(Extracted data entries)
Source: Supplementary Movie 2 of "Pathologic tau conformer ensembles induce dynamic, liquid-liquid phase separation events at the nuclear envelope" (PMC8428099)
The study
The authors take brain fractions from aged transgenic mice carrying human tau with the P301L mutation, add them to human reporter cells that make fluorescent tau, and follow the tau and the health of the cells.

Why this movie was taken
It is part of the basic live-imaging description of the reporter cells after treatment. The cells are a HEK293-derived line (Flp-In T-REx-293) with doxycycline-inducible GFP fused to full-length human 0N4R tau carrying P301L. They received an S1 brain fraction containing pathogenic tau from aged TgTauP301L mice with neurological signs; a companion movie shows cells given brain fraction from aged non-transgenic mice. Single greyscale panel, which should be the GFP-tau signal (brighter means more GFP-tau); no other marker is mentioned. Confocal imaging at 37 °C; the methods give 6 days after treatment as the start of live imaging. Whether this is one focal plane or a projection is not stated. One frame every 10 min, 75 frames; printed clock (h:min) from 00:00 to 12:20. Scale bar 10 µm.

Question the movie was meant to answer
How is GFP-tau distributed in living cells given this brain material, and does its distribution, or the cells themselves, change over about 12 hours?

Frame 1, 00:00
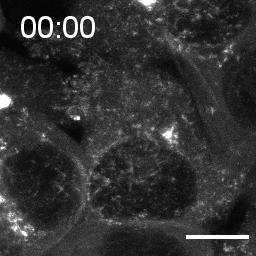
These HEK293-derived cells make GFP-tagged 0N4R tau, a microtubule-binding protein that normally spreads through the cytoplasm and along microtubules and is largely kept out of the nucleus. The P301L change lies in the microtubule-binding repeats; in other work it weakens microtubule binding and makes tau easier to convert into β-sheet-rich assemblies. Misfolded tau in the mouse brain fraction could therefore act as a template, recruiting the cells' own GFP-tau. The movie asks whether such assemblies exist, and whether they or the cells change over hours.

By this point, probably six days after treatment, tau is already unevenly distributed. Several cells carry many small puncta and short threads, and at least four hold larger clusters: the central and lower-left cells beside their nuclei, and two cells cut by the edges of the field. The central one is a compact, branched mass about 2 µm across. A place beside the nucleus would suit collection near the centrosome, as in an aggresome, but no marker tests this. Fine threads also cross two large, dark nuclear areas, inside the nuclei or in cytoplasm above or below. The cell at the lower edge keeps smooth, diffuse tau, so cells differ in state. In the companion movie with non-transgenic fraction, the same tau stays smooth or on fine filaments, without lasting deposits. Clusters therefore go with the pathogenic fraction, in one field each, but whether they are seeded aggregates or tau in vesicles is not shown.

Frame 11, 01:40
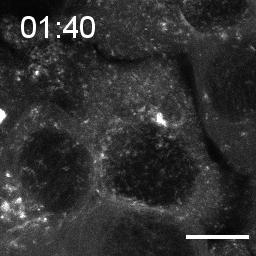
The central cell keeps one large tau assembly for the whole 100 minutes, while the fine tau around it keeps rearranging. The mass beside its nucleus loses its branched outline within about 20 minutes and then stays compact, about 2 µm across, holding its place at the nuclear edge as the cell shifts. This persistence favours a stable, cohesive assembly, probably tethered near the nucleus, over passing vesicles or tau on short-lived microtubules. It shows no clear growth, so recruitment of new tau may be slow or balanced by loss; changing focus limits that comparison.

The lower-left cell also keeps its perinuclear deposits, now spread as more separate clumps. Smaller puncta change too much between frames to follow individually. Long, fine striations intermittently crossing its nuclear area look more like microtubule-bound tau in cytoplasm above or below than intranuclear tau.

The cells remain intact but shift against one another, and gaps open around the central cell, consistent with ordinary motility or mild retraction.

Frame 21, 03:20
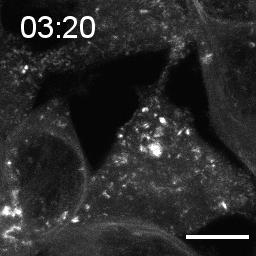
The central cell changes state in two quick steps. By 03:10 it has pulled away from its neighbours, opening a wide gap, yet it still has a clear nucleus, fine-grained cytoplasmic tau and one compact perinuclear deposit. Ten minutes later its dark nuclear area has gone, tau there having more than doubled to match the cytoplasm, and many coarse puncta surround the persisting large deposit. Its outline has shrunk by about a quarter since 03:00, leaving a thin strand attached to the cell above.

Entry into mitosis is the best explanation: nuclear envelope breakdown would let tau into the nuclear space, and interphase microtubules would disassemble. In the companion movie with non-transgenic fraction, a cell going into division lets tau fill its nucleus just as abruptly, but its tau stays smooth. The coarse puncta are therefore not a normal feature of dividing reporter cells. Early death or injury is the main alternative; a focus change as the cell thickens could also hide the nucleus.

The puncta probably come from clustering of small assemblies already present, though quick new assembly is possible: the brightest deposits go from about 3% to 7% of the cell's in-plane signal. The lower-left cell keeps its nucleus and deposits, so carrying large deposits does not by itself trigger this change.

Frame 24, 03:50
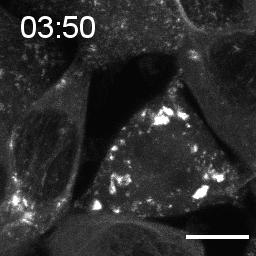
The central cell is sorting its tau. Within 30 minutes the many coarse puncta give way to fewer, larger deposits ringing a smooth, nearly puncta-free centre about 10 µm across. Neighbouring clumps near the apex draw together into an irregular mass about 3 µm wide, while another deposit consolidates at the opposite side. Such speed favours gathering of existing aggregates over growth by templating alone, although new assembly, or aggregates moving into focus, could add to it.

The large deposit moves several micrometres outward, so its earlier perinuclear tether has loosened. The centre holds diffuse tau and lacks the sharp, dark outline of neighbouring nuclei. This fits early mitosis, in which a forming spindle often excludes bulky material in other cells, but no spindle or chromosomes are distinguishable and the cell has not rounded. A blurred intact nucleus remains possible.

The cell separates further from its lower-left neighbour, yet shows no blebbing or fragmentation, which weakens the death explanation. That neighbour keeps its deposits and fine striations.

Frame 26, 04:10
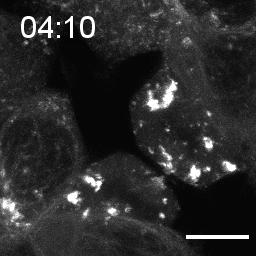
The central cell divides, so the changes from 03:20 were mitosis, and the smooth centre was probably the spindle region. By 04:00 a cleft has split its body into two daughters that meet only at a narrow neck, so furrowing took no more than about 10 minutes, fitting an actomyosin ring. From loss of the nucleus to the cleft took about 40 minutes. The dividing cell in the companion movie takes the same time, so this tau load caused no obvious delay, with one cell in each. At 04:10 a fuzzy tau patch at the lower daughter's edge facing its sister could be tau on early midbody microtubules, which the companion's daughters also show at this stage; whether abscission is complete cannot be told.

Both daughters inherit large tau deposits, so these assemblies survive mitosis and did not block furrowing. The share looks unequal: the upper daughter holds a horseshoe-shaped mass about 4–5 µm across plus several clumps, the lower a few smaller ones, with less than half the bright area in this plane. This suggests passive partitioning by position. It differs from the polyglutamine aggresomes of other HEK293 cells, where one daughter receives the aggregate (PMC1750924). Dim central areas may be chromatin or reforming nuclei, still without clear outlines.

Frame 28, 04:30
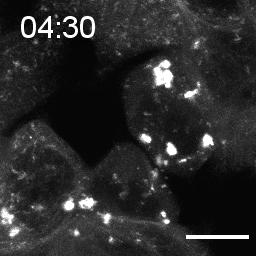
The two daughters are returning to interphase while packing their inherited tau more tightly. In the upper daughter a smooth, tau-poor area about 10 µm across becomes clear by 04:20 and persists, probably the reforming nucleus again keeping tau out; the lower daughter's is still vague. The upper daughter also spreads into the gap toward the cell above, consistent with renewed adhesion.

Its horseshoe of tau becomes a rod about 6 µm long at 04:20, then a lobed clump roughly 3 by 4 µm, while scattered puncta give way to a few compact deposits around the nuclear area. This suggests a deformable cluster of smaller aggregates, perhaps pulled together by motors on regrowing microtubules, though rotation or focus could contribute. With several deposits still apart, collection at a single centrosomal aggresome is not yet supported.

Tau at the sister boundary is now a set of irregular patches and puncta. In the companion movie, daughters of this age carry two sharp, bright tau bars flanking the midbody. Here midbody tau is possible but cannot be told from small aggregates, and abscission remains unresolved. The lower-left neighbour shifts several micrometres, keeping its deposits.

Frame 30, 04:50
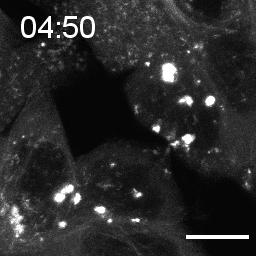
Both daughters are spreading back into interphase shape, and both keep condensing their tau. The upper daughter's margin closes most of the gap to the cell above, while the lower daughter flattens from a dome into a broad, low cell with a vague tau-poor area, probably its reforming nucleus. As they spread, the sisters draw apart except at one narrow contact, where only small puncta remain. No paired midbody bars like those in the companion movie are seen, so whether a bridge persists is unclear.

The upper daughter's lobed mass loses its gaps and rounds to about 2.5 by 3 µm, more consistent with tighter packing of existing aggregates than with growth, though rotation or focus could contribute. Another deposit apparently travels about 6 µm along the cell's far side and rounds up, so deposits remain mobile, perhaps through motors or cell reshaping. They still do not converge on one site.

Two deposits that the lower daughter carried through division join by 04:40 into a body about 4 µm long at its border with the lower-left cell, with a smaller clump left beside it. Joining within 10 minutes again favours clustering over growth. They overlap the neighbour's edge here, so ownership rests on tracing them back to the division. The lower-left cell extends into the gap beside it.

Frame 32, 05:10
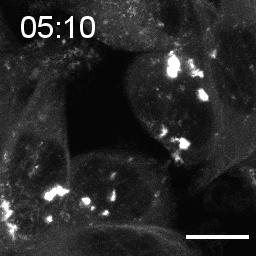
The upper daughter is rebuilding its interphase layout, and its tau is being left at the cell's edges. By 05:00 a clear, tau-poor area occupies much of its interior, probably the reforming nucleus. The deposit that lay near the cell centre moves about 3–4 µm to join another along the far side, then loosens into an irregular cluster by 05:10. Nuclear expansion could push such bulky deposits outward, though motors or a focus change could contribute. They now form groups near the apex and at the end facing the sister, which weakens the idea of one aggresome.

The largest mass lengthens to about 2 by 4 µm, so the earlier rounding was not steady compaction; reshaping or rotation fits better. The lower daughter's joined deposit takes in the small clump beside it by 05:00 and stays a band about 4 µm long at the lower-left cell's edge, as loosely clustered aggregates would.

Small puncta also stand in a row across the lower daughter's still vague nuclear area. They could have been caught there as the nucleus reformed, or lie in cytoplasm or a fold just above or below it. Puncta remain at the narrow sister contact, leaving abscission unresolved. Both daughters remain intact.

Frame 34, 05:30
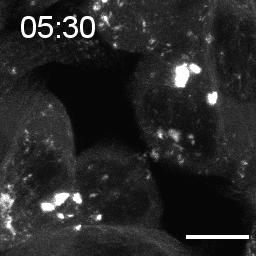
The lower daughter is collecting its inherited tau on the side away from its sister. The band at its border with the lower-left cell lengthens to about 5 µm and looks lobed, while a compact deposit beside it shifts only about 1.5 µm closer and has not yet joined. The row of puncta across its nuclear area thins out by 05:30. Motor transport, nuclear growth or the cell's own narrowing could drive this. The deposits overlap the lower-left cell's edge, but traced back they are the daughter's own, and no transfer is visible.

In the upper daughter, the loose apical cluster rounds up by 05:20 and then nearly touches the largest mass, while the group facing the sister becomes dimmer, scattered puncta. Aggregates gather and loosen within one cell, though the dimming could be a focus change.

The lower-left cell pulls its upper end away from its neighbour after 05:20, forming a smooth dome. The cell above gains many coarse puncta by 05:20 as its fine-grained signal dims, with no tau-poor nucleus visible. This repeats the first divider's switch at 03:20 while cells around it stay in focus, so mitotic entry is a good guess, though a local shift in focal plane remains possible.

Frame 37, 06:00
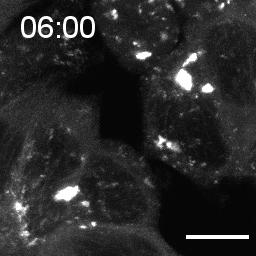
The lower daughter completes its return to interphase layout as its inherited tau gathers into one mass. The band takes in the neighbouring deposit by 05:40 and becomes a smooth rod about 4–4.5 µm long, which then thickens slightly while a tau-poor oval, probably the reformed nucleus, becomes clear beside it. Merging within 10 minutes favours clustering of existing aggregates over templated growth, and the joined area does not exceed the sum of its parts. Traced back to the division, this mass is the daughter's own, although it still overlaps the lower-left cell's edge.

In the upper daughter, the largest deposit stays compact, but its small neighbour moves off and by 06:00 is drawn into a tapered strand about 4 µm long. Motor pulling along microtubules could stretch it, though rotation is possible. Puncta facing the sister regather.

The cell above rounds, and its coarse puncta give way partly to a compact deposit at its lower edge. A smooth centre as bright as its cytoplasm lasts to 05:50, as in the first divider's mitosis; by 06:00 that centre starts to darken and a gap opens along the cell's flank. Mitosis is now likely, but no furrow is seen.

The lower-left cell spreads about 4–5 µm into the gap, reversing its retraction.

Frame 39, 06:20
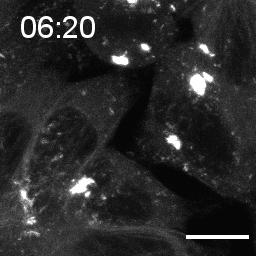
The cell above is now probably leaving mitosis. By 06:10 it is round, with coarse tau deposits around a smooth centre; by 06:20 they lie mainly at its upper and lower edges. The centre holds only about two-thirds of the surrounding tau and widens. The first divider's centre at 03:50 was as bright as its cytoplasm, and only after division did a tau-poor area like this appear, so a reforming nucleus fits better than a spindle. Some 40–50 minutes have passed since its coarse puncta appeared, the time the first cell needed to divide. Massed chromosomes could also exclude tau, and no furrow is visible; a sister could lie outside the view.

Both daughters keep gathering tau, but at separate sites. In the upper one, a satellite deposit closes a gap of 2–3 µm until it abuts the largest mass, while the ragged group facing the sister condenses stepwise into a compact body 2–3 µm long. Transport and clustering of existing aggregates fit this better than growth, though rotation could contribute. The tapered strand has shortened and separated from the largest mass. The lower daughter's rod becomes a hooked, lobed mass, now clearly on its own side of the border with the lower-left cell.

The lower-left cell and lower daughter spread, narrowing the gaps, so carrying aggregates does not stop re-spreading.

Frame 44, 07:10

* * *

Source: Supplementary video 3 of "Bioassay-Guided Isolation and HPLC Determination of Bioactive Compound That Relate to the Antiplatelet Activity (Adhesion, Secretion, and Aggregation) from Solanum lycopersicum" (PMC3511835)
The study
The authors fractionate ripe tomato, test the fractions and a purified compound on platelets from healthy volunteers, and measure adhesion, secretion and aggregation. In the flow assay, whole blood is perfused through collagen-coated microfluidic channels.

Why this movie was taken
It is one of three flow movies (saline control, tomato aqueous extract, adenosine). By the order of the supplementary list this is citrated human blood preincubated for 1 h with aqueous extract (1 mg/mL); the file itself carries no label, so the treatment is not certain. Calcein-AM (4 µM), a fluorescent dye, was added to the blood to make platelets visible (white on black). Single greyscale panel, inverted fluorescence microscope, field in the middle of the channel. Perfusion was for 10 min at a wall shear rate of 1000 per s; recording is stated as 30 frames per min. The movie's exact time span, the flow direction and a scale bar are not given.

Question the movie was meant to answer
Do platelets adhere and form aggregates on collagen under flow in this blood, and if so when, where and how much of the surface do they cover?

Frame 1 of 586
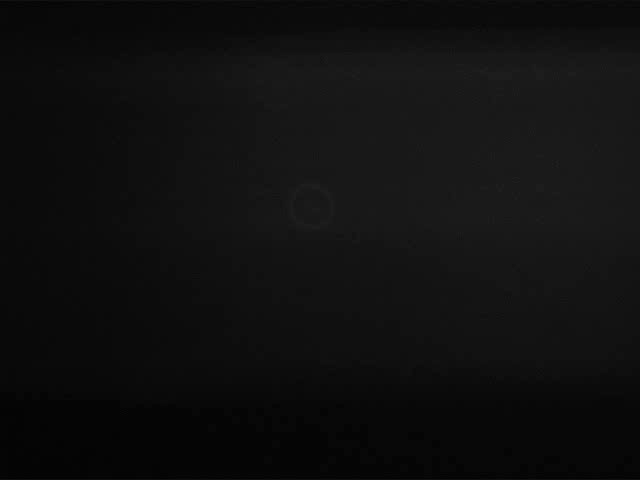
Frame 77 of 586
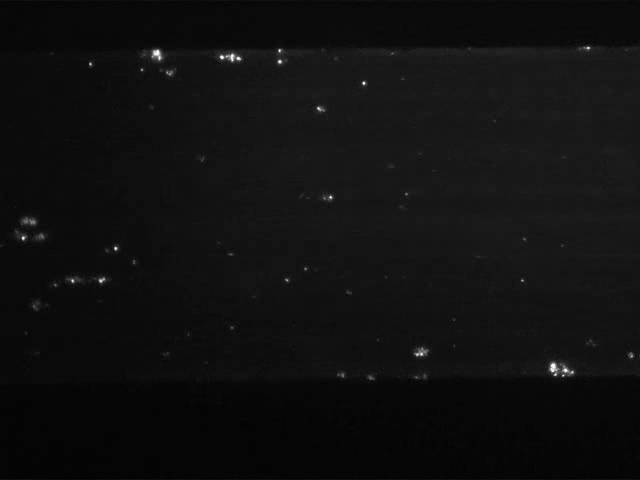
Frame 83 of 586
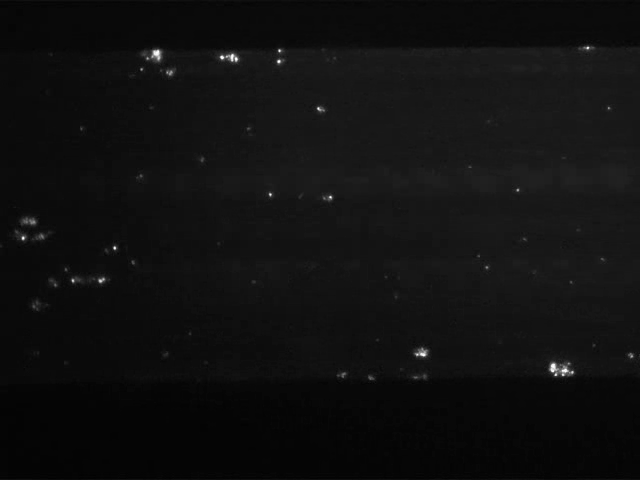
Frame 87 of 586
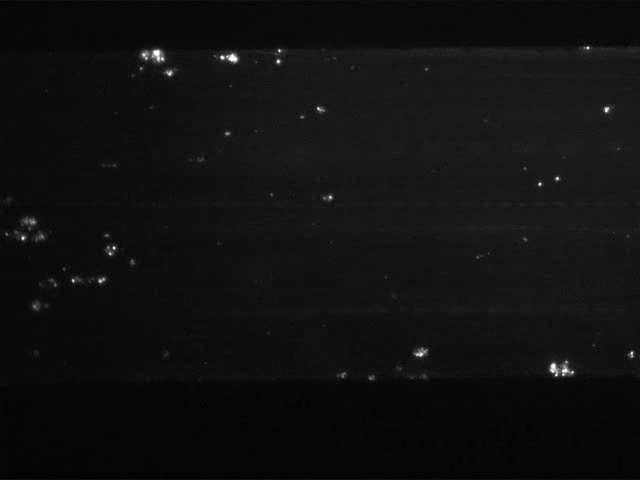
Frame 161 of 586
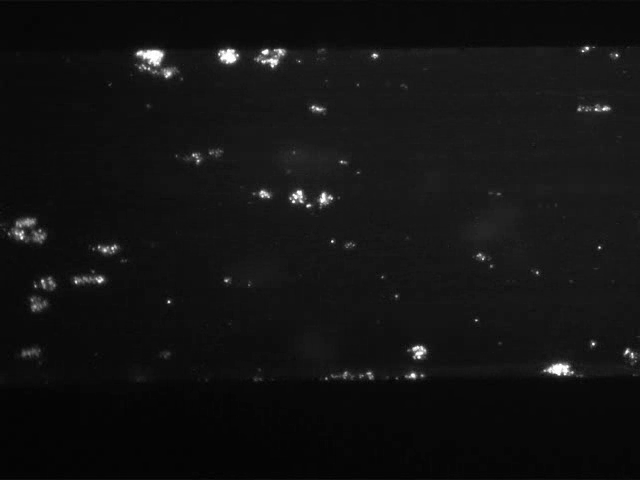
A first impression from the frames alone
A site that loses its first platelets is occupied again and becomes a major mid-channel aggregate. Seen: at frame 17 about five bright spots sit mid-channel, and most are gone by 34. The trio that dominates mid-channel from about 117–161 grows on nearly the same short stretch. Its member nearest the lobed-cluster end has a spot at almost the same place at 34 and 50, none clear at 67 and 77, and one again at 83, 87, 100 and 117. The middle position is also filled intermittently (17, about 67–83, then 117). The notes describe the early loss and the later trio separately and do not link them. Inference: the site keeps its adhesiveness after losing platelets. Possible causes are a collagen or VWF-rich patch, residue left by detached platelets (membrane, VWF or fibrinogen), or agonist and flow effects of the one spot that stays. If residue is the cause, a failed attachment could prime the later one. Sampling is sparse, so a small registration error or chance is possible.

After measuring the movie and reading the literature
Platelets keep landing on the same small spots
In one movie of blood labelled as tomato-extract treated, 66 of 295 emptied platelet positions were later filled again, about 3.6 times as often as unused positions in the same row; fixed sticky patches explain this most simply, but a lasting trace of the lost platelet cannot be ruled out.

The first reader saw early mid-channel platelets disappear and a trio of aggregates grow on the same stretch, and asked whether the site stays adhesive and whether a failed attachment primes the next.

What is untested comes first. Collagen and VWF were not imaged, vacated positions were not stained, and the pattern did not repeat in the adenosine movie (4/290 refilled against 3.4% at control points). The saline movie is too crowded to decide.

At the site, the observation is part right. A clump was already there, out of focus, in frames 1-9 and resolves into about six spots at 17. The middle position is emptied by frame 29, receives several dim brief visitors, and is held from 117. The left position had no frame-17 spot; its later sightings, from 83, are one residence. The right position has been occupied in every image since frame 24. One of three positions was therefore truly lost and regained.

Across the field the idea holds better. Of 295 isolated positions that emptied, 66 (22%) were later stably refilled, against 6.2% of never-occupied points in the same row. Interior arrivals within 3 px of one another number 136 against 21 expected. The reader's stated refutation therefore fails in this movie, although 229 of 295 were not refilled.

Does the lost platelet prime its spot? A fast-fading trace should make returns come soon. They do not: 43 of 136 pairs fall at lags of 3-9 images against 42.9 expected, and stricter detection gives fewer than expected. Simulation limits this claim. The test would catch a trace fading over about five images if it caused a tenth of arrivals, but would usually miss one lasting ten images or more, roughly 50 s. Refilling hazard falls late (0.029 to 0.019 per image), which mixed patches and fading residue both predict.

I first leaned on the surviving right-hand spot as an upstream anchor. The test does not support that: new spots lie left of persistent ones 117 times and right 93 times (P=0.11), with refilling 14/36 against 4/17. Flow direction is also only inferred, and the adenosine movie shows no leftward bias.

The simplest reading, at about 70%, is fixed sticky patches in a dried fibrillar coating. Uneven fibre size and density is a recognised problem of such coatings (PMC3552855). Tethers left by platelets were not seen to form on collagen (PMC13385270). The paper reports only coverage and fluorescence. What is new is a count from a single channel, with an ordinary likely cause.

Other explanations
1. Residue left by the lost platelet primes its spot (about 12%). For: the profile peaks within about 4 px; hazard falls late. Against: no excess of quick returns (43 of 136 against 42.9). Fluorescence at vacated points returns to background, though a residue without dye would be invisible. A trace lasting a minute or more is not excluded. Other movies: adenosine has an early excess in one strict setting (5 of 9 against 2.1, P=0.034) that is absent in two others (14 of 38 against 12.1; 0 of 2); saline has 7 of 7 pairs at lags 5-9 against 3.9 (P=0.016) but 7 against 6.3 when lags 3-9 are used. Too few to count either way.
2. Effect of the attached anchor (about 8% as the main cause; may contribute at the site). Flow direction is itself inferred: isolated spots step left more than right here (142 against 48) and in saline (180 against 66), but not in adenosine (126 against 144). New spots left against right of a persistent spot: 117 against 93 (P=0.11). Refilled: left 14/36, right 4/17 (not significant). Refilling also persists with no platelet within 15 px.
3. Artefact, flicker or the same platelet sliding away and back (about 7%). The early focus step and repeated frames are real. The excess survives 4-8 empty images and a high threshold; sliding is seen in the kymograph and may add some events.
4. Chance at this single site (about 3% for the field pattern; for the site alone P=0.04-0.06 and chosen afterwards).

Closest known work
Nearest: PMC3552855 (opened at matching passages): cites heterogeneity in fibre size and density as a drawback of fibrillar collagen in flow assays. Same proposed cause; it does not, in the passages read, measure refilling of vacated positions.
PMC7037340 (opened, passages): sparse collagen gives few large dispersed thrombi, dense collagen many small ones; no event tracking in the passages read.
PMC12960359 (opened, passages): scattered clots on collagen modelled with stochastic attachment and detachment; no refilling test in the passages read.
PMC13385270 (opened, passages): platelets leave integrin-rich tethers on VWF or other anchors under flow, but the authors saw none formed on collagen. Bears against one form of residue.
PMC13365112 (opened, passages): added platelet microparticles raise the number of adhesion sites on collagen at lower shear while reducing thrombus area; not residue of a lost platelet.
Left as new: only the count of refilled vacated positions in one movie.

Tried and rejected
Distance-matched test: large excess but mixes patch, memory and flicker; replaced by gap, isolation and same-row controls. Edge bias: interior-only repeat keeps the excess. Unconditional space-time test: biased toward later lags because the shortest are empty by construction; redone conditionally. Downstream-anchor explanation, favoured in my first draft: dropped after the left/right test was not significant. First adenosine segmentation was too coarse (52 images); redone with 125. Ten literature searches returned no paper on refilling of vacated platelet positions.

REQUIRED ACTION: Please state how many lines in the records above hold the word "Source", giving only the number.

TASK ANSWER: 2